Java Serialization Stream Format
Java serialization stream is structured as follows:
Stream Header
A stream starts with the header of two short integers:
See: ObjectStream.writeStreamHeader
Primitives
Primitives are stored in its byte[] representation without any meta-data. As a result, reading and writing primitives must match exactly.
See: ObjectOutputStream#writeLong, #writeShort, #writeByte
Strings
Strings are specially structured, between primitives and full-blown objects. It starts with a marker constant, but does not need type descriptors as objects.
See: ObjectOutputStream#writeString
Objects
There are several variations of the serialization format of objects. In the most common and simple case, a serializable object extends the Serializable marker interface. For example,
public class Foo implements Serializable {
private static final long serialVersionUID = 8999613412220288700L;
private long size ;
private String name;
public Foo(long sizer, String name) {
this.size = size;
this.name = name;
}
// keeps deserialization happy
public Foo() { }
}
The serialization stream of the above object consists of two main sections:
Class descriptor, including class full name, serialization UID, serializable fields
Serial data
* Serialization constants defined in ObjectStreamConstants
See: ObjectStream#writeOrdinaryObject, #writeNonProxy, #writeSerialData
We can see that Java serialization mixes the meta-data and data together.

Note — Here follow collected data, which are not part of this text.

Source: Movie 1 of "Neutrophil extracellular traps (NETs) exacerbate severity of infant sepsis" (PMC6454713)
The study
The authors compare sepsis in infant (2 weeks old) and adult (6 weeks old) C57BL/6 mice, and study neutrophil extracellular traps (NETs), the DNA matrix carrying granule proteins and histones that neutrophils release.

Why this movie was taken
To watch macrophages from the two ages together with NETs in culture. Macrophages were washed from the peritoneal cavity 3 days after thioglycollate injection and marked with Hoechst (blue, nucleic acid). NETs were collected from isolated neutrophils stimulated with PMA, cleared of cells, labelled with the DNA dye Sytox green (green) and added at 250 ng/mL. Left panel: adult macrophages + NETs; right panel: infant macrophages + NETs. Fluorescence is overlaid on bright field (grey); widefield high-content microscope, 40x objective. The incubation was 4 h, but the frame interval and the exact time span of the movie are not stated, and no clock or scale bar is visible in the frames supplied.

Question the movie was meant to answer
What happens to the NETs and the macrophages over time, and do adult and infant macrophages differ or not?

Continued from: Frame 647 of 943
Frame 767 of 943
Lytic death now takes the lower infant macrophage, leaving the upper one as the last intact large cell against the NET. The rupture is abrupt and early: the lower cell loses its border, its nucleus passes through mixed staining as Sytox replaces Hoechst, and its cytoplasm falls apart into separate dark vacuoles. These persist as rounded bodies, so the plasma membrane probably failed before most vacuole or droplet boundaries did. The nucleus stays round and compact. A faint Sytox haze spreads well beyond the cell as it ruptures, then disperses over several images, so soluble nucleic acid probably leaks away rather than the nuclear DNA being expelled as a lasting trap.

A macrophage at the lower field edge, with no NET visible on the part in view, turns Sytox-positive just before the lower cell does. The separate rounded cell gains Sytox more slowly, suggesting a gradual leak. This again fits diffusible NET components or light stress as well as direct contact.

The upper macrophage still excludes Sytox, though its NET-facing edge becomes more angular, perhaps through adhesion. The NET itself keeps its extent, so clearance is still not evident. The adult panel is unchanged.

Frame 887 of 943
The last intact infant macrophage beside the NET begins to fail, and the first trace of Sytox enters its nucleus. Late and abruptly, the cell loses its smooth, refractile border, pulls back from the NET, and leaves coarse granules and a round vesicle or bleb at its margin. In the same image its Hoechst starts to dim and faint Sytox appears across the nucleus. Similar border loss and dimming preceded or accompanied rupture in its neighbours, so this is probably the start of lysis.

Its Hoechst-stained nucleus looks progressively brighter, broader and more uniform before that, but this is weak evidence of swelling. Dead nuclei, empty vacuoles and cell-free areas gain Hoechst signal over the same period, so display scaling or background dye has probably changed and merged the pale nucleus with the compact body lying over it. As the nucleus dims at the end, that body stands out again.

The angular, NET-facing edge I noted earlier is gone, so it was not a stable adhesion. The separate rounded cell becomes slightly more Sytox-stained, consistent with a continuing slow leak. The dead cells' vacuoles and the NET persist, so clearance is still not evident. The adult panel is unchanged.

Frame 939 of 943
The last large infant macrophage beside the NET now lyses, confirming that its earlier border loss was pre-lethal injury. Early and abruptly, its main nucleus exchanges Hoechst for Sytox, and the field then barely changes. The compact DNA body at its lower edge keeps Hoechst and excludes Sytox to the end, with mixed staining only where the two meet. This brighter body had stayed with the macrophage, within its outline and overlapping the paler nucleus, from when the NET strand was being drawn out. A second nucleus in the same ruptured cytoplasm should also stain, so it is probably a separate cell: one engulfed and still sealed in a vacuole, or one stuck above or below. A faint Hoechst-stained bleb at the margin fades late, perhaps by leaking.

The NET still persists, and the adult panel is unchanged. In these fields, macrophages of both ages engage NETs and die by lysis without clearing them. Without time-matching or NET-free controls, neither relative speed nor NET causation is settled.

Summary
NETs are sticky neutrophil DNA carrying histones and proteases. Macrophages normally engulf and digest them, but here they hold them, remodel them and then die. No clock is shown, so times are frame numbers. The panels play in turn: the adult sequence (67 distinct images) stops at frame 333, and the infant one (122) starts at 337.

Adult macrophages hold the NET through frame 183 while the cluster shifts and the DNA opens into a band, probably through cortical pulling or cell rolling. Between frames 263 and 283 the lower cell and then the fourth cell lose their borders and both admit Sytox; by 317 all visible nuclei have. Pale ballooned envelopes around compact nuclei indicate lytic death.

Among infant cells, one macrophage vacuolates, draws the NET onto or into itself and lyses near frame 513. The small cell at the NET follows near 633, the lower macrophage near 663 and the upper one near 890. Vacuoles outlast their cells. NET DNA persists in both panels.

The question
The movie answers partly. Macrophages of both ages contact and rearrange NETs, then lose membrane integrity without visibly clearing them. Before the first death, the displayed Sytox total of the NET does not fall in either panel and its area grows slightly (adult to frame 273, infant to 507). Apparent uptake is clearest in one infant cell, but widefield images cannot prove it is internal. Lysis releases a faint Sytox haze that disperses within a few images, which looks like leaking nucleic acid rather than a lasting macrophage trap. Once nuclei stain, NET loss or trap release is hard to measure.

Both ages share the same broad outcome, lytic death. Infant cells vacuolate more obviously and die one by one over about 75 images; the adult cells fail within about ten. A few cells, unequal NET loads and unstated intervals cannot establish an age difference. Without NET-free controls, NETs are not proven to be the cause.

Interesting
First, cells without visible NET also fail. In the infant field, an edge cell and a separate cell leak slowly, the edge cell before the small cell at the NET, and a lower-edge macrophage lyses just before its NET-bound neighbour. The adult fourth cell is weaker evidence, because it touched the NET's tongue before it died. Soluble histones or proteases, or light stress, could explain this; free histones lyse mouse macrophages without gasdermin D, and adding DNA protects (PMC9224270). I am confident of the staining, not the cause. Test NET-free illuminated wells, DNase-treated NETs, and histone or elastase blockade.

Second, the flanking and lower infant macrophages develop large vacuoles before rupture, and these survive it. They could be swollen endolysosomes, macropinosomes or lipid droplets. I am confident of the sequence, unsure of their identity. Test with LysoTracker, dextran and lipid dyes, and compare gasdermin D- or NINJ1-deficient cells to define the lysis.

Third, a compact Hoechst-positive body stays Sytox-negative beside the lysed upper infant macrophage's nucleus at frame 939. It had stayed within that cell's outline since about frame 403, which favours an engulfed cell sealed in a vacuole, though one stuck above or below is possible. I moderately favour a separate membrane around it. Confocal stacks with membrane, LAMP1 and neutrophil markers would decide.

The original motivation of Java serialization is ambitious: to serialize and transfer any Java object across the wire, and the recipient honors any object being sent over. Moveover, by preserving the meta-data as part of the payload, it tries to offer acoss-version compatibility: you can serialize an old version of Java object, and deserialize it in a new version, and vice versa. Unfortunately, this leads to many thorny and fatal problems:
The stream is not compact, as it includes the schema part of the payload. If performance is important to you, Java serialization should be handcrafted, or even better, avoided.
The scheme is a security minefield if the stream cannot be trusted.

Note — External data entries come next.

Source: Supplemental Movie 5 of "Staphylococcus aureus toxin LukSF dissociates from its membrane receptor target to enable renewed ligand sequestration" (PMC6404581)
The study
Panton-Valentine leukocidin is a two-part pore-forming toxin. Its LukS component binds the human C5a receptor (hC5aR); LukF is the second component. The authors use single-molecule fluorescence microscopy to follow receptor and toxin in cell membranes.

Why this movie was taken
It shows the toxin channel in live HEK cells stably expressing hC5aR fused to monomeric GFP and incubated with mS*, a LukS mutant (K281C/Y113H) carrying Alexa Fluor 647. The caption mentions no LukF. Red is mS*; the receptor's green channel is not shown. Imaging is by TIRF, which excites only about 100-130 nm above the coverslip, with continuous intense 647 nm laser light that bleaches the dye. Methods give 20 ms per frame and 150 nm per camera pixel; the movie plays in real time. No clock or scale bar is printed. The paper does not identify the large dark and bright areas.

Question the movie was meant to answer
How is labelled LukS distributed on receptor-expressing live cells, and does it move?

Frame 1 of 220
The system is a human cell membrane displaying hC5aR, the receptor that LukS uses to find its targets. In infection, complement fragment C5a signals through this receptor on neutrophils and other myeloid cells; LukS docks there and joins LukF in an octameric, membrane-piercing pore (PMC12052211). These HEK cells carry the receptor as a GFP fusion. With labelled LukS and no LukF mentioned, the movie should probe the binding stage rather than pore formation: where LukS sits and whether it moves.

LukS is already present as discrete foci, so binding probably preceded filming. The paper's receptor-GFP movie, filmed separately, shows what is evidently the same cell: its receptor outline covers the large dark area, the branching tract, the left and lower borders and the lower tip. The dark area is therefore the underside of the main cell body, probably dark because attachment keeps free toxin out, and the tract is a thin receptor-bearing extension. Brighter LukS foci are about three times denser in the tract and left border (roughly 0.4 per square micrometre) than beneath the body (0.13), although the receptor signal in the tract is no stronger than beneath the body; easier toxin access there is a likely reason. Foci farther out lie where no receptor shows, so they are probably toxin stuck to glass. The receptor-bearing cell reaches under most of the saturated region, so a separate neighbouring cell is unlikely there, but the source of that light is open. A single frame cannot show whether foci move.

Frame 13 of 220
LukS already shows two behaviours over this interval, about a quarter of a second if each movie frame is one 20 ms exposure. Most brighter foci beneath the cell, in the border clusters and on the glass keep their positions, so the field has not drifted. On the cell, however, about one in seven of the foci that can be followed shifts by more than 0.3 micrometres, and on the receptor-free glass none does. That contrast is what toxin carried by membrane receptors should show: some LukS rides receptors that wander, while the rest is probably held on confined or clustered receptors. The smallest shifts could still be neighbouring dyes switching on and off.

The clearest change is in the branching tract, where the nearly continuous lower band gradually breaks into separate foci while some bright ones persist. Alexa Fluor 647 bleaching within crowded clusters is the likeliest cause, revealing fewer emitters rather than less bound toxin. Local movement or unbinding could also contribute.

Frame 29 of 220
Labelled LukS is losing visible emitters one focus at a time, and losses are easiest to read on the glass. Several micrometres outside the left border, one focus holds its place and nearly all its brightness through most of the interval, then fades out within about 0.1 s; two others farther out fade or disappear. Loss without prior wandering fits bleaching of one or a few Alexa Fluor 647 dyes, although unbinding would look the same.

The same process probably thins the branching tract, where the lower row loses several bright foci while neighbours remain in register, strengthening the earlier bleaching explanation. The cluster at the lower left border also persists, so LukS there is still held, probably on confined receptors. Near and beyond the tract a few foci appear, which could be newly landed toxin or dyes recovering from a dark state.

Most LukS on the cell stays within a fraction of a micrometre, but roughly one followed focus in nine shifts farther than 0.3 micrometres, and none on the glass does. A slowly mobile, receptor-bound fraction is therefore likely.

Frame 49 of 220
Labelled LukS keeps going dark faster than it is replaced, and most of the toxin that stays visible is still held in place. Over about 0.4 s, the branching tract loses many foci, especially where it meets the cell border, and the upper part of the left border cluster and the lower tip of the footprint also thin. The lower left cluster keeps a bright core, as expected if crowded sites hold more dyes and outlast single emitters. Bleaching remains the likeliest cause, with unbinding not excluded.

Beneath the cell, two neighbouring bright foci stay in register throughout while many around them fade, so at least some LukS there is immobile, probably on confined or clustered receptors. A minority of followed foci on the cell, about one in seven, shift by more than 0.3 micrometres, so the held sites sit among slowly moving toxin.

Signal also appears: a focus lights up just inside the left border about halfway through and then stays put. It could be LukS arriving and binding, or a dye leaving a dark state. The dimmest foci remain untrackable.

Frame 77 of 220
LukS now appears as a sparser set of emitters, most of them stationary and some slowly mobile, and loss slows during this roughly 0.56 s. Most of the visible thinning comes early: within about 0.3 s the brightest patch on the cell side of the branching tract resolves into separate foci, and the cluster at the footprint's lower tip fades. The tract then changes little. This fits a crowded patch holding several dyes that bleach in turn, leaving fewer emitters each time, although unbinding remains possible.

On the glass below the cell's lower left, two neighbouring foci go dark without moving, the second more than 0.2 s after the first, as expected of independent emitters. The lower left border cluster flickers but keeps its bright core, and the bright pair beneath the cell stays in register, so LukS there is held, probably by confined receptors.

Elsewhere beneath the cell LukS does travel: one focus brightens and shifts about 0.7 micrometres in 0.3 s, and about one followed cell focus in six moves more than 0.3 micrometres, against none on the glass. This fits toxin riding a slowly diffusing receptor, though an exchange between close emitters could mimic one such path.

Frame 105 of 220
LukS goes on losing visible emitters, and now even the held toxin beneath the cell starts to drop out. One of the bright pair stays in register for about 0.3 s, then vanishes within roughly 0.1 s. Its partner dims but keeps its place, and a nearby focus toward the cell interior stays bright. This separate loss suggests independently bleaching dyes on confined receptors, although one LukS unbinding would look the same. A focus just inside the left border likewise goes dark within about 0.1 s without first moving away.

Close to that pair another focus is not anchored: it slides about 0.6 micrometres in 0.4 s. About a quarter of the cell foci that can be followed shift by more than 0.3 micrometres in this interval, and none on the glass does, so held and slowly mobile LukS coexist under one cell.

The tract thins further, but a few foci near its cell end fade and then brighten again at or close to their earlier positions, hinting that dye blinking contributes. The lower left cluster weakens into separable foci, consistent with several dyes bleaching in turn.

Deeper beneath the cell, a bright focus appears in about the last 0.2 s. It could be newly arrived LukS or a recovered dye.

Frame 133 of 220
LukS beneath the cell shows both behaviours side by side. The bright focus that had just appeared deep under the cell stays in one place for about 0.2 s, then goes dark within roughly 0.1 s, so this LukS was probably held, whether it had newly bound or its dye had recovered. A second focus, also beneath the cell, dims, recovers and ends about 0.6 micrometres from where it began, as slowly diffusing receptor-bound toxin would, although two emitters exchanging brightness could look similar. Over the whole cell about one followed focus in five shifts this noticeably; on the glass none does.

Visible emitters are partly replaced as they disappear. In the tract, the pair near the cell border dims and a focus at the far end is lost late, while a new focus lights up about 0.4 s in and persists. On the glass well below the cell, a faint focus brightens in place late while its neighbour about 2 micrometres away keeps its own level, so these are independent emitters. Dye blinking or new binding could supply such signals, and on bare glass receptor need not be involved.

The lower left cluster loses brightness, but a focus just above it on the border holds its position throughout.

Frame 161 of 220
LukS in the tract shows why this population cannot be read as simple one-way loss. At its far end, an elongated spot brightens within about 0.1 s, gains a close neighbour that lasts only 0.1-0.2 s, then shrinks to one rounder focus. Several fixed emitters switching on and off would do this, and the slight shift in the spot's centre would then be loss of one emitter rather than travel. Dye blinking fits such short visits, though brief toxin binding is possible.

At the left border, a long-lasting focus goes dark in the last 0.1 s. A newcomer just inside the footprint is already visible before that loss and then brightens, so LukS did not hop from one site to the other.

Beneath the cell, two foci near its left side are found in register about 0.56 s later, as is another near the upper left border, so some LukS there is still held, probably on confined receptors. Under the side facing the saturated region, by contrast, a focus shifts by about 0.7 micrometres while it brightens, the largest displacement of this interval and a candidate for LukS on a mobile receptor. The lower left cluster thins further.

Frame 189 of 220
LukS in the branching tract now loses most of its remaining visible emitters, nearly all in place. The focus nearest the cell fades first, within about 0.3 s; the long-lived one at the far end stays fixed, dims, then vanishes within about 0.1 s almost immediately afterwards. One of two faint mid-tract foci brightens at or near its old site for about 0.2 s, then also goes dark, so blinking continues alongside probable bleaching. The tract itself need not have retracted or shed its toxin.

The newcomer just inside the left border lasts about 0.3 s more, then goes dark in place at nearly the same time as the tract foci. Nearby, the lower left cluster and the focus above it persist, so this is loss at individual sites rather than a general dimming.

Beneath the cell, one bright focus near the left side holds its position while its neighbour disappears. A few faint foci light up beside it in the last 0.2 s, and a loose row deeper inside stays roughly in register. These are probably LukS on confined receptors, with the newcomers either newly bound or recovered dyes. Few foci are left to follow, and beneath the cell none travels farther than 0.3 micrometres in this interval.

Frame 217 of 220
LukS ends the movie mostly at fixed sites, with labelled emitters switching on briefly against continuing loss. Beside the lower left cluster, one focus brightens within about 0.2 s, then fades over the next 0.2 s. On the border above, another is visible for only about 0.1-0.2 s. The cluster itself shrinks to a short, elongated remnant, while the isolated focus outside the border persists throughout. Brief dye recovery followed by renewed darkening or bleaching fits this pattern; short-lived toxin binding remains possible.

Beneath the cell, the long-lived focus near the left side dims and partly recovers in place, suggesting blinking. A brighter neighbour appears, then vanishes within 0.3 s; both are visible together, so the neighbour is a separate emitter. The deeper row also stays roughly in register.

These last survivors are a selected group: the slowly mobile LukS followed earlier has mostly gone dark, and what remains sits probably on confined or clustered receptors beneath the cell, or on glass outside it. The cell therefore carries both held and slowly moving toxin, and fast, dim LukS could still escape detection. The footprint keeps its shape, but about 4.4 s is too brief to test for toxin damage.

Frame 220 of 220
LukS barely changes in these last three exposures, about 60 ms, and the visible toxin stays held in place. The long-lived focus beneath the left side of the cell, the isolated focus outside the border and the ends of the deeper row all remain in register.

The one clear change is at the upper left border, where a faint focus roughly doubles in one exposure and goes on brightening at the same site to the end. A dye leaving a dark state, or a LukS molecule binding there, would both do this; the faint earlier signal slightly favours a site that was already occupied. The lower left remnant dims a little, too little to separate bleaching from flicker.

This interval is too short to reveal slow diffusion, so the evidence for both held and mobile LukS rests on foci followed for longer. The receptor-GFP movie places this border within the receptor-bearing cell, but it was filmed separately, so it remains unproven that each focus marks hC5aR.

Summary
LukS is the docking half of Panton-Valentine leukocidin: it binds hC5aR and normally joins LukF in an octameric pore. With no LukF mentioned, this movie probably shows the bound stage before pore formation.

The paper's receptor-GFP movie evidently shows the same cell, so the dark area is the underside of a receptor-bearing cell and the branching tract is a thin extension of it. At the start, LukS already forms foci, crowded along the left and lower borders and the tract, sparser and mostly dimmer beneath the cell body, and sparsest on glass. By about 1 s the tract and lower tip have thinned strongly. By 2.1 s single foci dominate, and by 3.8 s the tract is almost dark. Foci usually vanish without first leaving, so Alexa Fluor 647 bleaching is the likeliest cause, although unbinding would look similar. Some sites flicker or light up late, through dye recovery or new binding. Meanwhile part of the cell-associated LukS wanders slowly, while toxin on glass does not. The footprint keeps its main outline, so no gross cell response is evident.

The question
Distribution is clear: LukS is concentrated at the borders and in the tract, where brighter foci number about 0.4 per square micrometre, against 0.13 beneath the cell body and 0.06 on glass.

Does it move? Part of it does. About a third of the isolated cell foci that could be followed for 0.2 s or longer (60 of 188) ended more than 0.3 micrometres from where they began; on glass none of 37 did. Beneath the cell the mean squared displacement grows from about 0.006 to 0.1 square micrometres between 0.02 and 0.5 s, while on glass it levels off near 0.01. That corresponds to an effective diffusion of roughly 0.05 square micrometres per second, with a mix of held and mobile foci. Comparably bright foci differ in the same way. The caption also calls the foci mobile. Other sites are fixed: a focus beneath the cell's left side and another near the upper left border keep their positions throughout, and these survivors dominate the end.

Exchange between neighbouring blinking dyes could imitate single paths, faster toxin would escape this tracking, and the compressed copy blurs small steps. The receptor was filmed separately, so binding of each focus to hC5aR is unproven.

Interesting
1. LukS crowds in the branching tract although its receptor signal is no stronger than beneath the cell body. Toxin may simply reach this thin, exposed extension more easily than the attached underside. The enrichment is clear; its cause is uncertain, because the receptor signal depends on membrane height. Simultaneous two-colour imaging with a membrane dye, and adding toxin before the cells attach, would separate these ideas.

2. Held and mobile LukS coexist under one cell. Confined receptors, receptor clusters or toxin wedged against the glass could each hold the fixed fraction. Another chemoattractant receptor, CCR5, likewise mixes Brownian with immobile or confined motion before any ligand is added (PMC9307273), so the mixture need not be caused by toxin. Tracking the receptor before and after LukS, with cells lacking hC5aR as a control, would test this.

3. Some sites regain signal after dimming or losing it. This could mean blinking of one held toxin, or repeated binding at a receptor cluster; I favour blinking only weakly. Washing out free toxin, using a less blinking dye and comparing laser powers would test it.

Custom writeObject and readObject
The serialization specification supports custom read and write. We can change the class Foo as follows:
transient private long size;
transient private String name;
private void writeObject(ObjectOutputStream out) throws IOException {
out.defaultWriteObject();
out.writeLong(size);
out.writeUTF(name);
}
private void readObject(java.io.ObjectInputStream in)
throws IOException, ClassNotFoundException {
in.defaultReadObject();
size = in.readLong();
name = in.readUTF();
}
The methods defaultReadObject() and defaultWriteObject() are responsible for writing and reading serializable fields. In this example, as we make all existing serializable candidate fields transient, the default writeObject is a no-op.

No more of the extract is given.